偈頌:71、如予滿油器,持劍立於旁,彼畏溢遭殺;持戒應如此。

  在還未解釋這個偈頌前,這個偈頌最主要出自於過去的一個公案。公案的主角是世尊的大弟子迦達雅那,這位弟子他專修正知、正念,而且他平常時常到沒有人煙的地方,去為當地的人宣說正法。有一次,他來到了一個國家,由於他是世尊的大弟子,所以當地的國王他們準備得非常周全,派出很多的軍隊以及隨從來保護他。

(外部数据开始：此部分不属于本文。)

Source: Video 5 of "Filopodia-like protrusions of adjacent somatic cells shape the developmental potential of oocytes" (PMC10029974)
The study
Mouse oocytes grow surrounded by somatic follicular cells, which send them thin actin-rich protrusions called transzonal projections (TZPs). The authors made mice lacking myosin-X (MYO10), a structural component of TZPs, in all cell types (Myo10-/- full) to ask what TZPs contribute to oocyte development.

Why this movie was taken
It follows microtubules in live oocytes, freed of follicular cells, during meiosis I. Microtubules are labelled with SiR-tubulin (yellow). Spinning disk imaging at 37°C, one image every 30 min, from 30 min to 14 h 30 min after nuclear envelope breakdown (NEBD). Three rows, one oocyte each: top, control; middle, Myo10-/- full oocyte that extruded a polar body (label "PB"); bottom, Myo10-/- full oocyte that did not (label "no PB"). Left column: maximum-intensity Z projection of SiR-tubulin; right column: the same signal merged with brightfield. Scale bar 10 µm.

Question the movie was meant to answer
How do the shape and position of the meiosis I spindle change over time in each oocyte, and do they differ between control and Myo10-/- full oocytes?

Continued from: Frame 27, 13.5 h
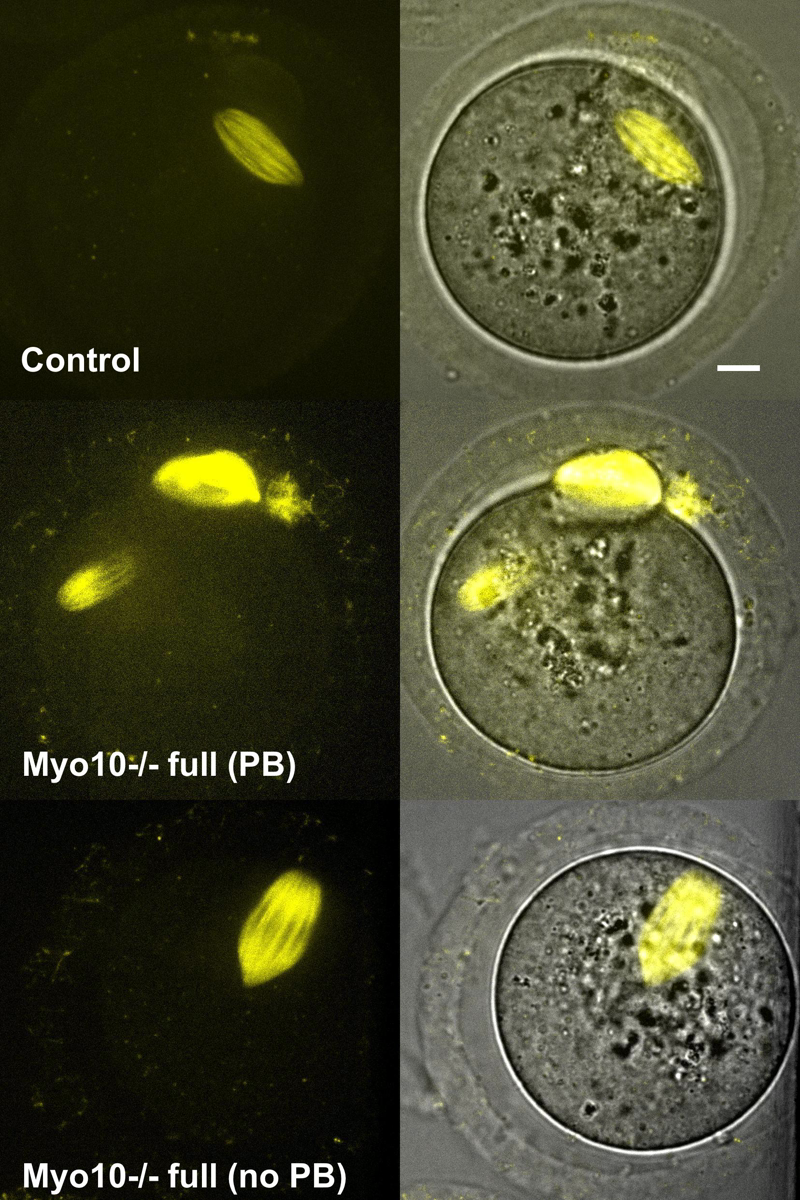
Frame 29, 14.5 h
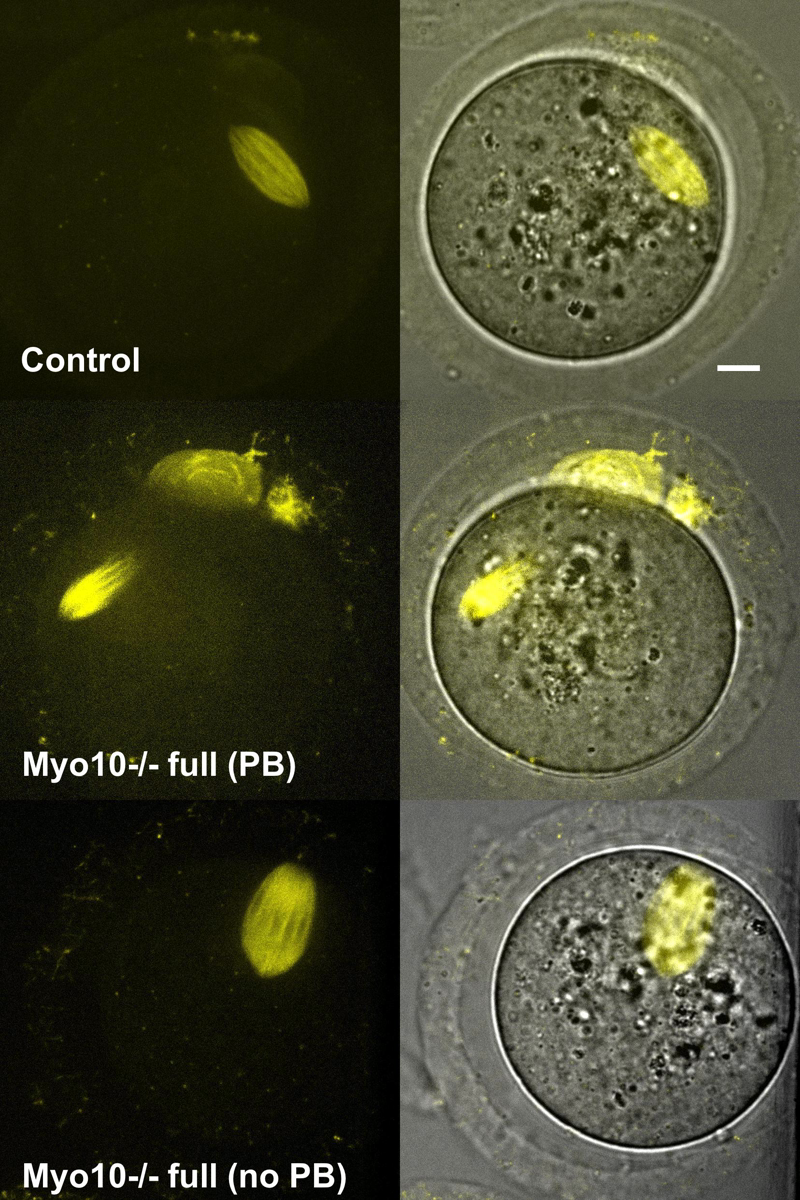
The no-PB oocyte ends the movie still in meiosis I, its spindle intact about 6 h after the others divided. The spindle swings 10–15° toward its earlier orientation and shortens in projection from about 30 to 27 µm at nearly unchanged width, so tilt alone could explain its blunter look. Its SiR-tubulin signal falls by roughly 30% in the same hour, the first clear dimming since the arrest began; this may be microtubule loss, though a change in dye or focus is not excluded. With no anaphase or bulge despite a pole near the cortex, the defect in this cell is in division rather than spindle assembly or migration.

The Myo10-/- PB egg's spindle brightens, sharpens and reaches about 24 µm, further supporting its return into the imaged volume. Between 13.5 and 14 h its polar body loses its refractile border while the dense microtubule mass opens into curved bundles, which then dim to faint arcs. This repeats what the control polar body did earlier, and probably marks degeneration with microtubule disassembly.

The control keeps its meiosis II barrel, which shifts about 5 µm farther around the egg. Only larger numbers of oocytes can show whether the arrest is due to MYO10 loss.

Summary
Mouse oocytes build an acentriolar spindle around the chromosomes, move it to the cortex and divide asymmetrically. All three oocytes began with a microtubule ball at 0.5 h. Both Myo10-/- oocytes started off-centre and partly recentred by 3.5 h, when all three had elongated spindles. From about 4–4.5 h the spindles left the centre led by one pole, probably driven by cytoplasmic actin. The control and no-PB spindles came within about 8 and 4 µm of the membrane by 7.5 h, while the PB spindle probably turned end-on.

The PB oocyte formed a polar body bulge at 8 h and the control by 8.5 h. Both then assembled a second spindle. The control kept its barrel beside the cortex, consistent with metaphase II arrest; the PB egg's spindle blurred to a haze that crossed the egg from 10.5 to 12 h and sharpened again by 12.5 h, probably because the egg rolled or the spindle slid along a hidden cortex. Both polar bodies later lost their refractile border and microtubules, at 11.5 h in the control and from 14 h in the PB oocyte, probably by degenerating. The no-PB oocyte kept a bundled meiosis I spindle to 14.5 h, rocking back and forth and dimming in the last hour without anaphase.

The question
The movie answers this clearly for each oocyte but only partly for genotype. Frames 0.5–3.5 h show ball-to-spindle conversion in all three, slightly later in the no-PB oocyte, with shorter mutant spindles (about 24 versus 28 µm). Frames 3.5–7.5 h show off-centre movement in all three, although tilt obscures the PB spindle's length and path. Control and PB oocytes divide at 8–8.5 h; frames 11.5 and 14.5 h show the no-PB spindle near the cortex but undivided. No consistent mutant defect in spindle shape or migration appears. The clear difference is failed division in one mutant, which larger numbers must link to MYO10 loss.

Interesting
1. Tubulin-positive filaments fill the zona around both mutants at 0.5 h but are sparse around the control, then largely fade by 3.5 h. In other work, most normal mouse TZPs contain microtubules alongside actin (PMC13200047). Follicular cells may therefore make microtubule-containing protrusions without MYO10. The observation is clear; their identity and any genotype link are uncertain with one oocyte per row. Imaging intact follicles with a membrane marker restricted to follicular cells, plus actin and tubulin labels, would test this.

2. Both mutant microtubule masses start off-centre, then move inward. Oocytes growing without MYO10 may position the nucleus poorly yet retain centring forces. Confidence is low with two cells. Nuclear position could be measured before NEBD in many oocytes, and actin or microtubules perturbed during recentring.

3. The no-PB spindle stays bundled for about 6 h after the others divided. A companion H2B-GFP movie of another undivided Myo10-/- full oocyte shows chromosomes gathered in a metaphase-like plate for hours, so gross failure of alignment is an unlikely cause. Persistent checkpoint signalling from subtle attachment faults, or weak APC/C activation, could hold it there. Arrest is well supported, its cause is not. Imaging kinetochore MAD2 and cyclin B1 or securin loss, then inhibiting MPS1, would separate these.

而這時,當國王見到這位聖者的時候,他問這位聖者說:「您覺得我們準備得如何?」這位聖者回答他說:「我根本沒有看到你們準備了什麼?」這時國王聽到非常訝異,他覺得說:「我都已經準備了這麼多的人力來保護你,你怎麼都沒有看到呢?難道你是在說謊嗎?」這時聖者就回答他:「我並沒有說謊,因為我無時無刻都專注在我內心的善法上,我絲毫不會讓我的心中生起一絲的散亂,因為如果生起了散亂,接下來就會有各種的煩惱產生,所以為了避免煩惱生起,我會盡可能讓我的心不要散亂;所以對於外境發生了什麼事情,我是沒有察覺的。」

然後接下來他又對國王說:「如果你不相信的話,你可以試驗看看。如果你想要處罰一個犯人,你可以拿一個容器交到他的手上,並且裡面盛滿白芥子油,而且讓這個人走在濕滑的路上,並且派人站在他的兩旁,手持利劍威脅他說:『如果你在走的過程中,容器裡面的白芥子油要是滴出一滴的話,我就把你殺死。』你看看這個人他會不會保持專注?」結果後來國王的確做了這個實驗,而且那位犯人也沒有將容器裡的白芥子油灑出一滴。事後,聖者就對國王說:「我內心的狀態就像這個犯人一樣,我的心完全專注在善法上,透由正念以及正知的力量,讓我的心處在不散亂、不放逸的狀態下,因為要是我的心散亂的話,我將來就會被地獄的苦所折磨。」所以提到了這個偈頌。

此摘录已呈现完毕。